__Entries shown__:

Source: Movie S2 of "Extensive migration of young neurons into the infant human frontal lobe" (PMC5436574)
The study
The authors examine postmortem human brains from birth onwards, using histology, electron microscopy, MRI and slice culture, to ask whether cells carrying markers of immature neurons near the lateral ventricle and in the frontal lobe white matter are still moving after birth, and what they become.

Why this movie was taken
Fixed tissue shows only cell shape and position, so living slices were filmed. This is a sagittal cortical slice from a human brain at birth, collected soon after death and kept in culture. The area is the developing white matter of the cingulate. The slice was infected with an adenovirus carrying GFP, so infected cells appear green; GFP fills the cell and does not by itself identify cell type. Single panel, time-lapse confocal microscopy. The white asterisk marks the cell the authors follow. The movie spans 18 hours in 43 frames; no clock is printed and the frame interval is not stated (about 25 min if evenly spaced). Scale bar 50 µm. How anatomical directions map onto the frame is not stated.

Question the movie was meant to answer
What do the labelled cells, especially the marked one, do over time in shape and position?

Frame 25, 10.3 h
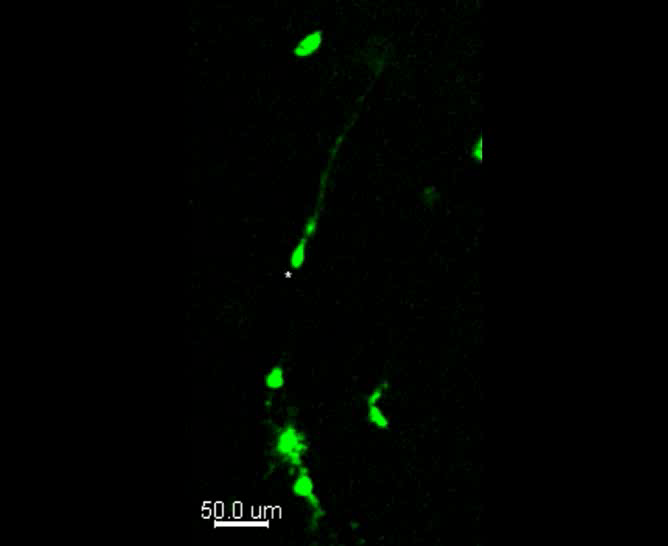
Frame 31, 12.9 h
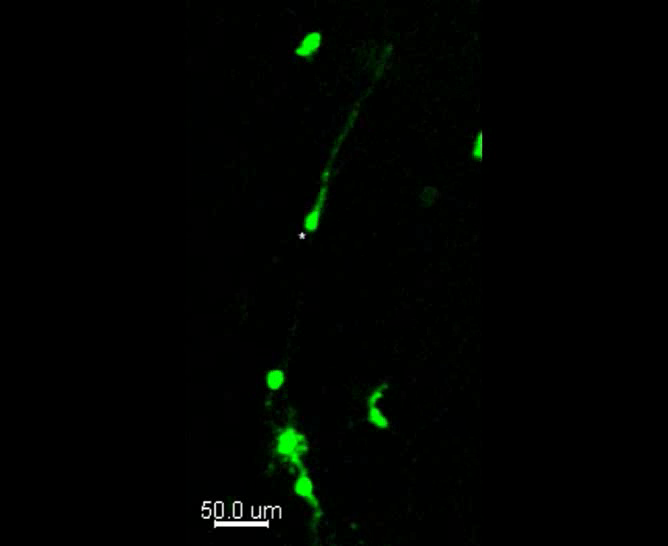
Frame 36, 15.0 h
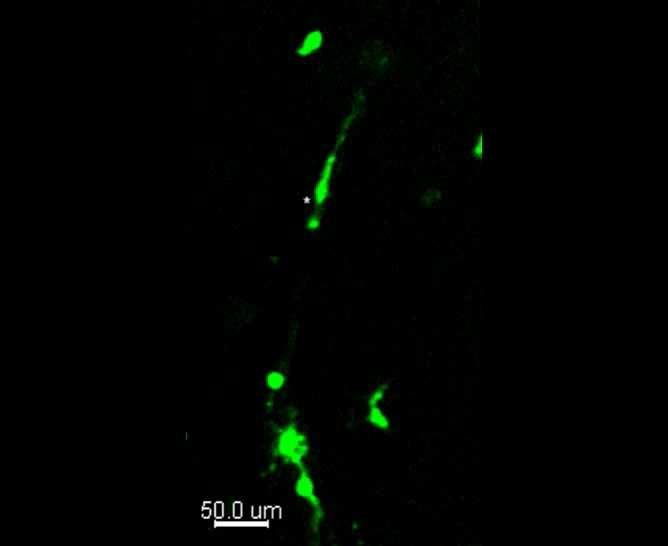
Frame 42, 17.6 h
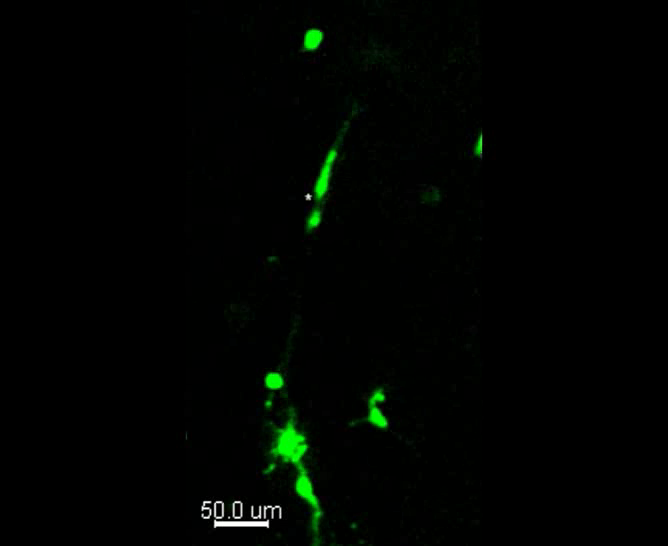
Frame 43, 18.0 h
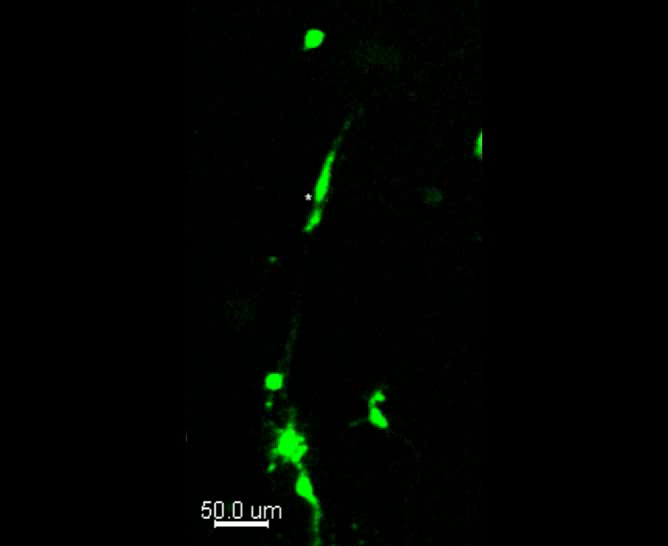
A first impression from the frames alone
A faint fibre emerges along the path already travelled and may belong to the bushy cell: a possible migration track. Seen: from about 10.3 h, and clearly from 13.3 h, a faint strip runs along the marked cell's earlier route for roughly 50-60 µm. It passes along one side of the neighbour rather than clearly leaving its centre. In late close-ups, faint signal also lies between the neighbour's flank and the top of the bushy cell, roughly in line with the strip. The strip becomes visible as the bushy cell brightens. Inference: the strip may be a long process of the bushy, glia-like cell, revealed as GFP accumulates, and the marked neuron may have moved along it. Known: young neurons can migrate along glial fibres. The notes considered only the neighbour or a trailing fibre of the marked cell as owner. Those remain possible, and the link to the bushy cell is very dim.

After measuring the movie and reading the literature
Faint fibre brightens near a neuron's earlier route
In one film, after a young human neuron moved on, a dim thread slowly brightened close to the route it had taken; the thread is real, but it forks toward two nearby cells, and the film cannot show whose it is or whether the neuron used it as a track.

What cannot be tested comes first: the movie gives no depth, no cell-type marker and no owner in 3D, so whether the neuron used this strip as a track is unknown. The timing argument offered for the bushy cell was tested and failed.

In one film of newborn human cingulate white matter, a young neuron leaps past a stationary labelled neighbour and moves up the frame. A faint strip then brightens near its old route. The strip is real: it rises from 1.4-2.0 just after the neuron leaves to 13.6 at 18 h, while bands beside it stay near 1.0 and a dim reference object is flat. It also appears, unlabelled, in Fig. 3C. Its clear part covers mainly the stretch crossed in one interval and, near the neighbour, lies 4-8 µm right of the old leading process.

The lower end forks. In 13 of 13 late frames (running means), signal joins the strip to the bushy cell at 3 or more times the control path, past a flank ridge seen in 10 of 13 and a spot seen in 13 of 13. But the path to the neighbour is stronger in 10 of 13 and equal in 3. Before frame 27 the bushy path barely exceeds the control. Strip and bushy cell correlate at 0.96, yet at 0.05 after detrending, so the shared rise says nothing about ownership.

Five segments of the strip reach half-maximum together at frame 32. That suits GFP filling an existing process, but a refocus is possible, since stacks were repositioned every 6-8 h; two upper segments come later, leaving some growth possible. A leftover tail of the marked cell is unlikely late (path 1.0), though a line at 5:00-6:40 in Fig. 3C may be its tail.

I put the bushy cell as owner of at least the flank limb at 42% and the neighbour alone at 40%: close to undecided.

Other movies do not repeat it (0 of 2). Movie 3 has a diffuse cell's fibre that precedes the marked cell's process, but the neuron ends about 14 px away and bends off. Movie 4 shows nothing behind its cell.

The paper's text does not discuss the strip. The nearest known work filmed interneurons contacting identified radial glia in embryonic mouse; vimentin fibres beside young neurons are described in fixed infant brain, and a later Arc study did not observe glial ensheathing of individually migrating dorsal cells. What is left as new is one unproven live candidate in human tissue.

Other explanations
1. Neighbour's own process alone (about 40%). For: strongest limb enters it; later rise of the top segments (frames 34, 38) could be growth. Against: leaves the flank ridge and spot unexplained; the neighbour was already saturated with steady area, so an old process should have shown early; no tip advance over y330-354.
2. Vessel, axon, unseen cell or refocusing (about 10%). For: z-stacks repositioned every 6-8 h, and frame 32 is near a possible second repositioning (inference; its time is not given). Against: brightening starts before and continues after frame 32, and a dim reference object stays flat.
3. Trailing process of the marked cell (about 8%). For: Fig. 3C seems to show a faint line below the soma at 5:00-6:40. Against: brightens as the cell leaves, brightest at its lower end, path to the marked soma 1.0. The earliest trace could still be the tail.
4. Compression or halo artefact of the strip itself (below 2%). Against: same line in many frames and in Fig. 3C. The flank limb is less secure, since halo may contribute.

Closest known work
NEAREST: PMC1950908 (opened, passages): live two-colour imaging of interneurons and identified radial glia in embryonic mouse cortex; interneurons turn toward, pass, turn back from or attach to glia. Same kind of interaction; differs in species, age and identified glia. Left as new, if true: one live candidate in newborn human tissue, unproven.
PMC10901738 (opened, passages): postnatal human temporal lobe; vimentin+ fibres surround DCX+ clusters and seem to guide them; individual DCX+ neurons shown with vimentin+ processes. Fixed tissue.
PMC12321571 (opened, passages): piglet and human Arc; glial ensheathing of ventral clusters NOT observed with individually migrating dorsal cells. Counts against assuming a glial track.
PMC13163217 (opened, passages): neonatal microminipig neuroblasts with radial glial fibres and vessels, electron microscopy.
PMC8589654 (opened, abstract passage): adult mouse neuroblasts near radial glia-like fibres.
PMC5436574 (opened): the source.

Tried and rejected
Intensity correlation as proof of ownership: vanishes after detrending. General gain change: flat side bands and dim object. Continuity with the marked soma: not found late. Shoulder brightness right against left of the neighbour: 21.9 against 12.0 late, but 15.4 against 18.3 in frames 7-11 and 8.5 against 10.6 in 19-22; too contaminated to use. In frames 15-26 the bushy and control paths differ little (2-3.5 against 1.5), so early continuity is not established. Tip advance: none over y330-354, possible above. Repeat in Movies 3 and 4: not found as described. Literature: 7 searches.

__Try it__: What lines in the data include the string "frontal"? Copy each one.

__Answer below__:
Source: Movie S2 of "Extensive migration of young neurons into the infant human frontal lobe" (PMC5436574)
The authors examine postmortem human brains from birth onwards, using histology, electron microscopy, MRI and slice culture, to ask whether cells carrying markers of immature neurons near the lateral ventricle and in the frontal lobe white matter are still moving after birth, and what they become.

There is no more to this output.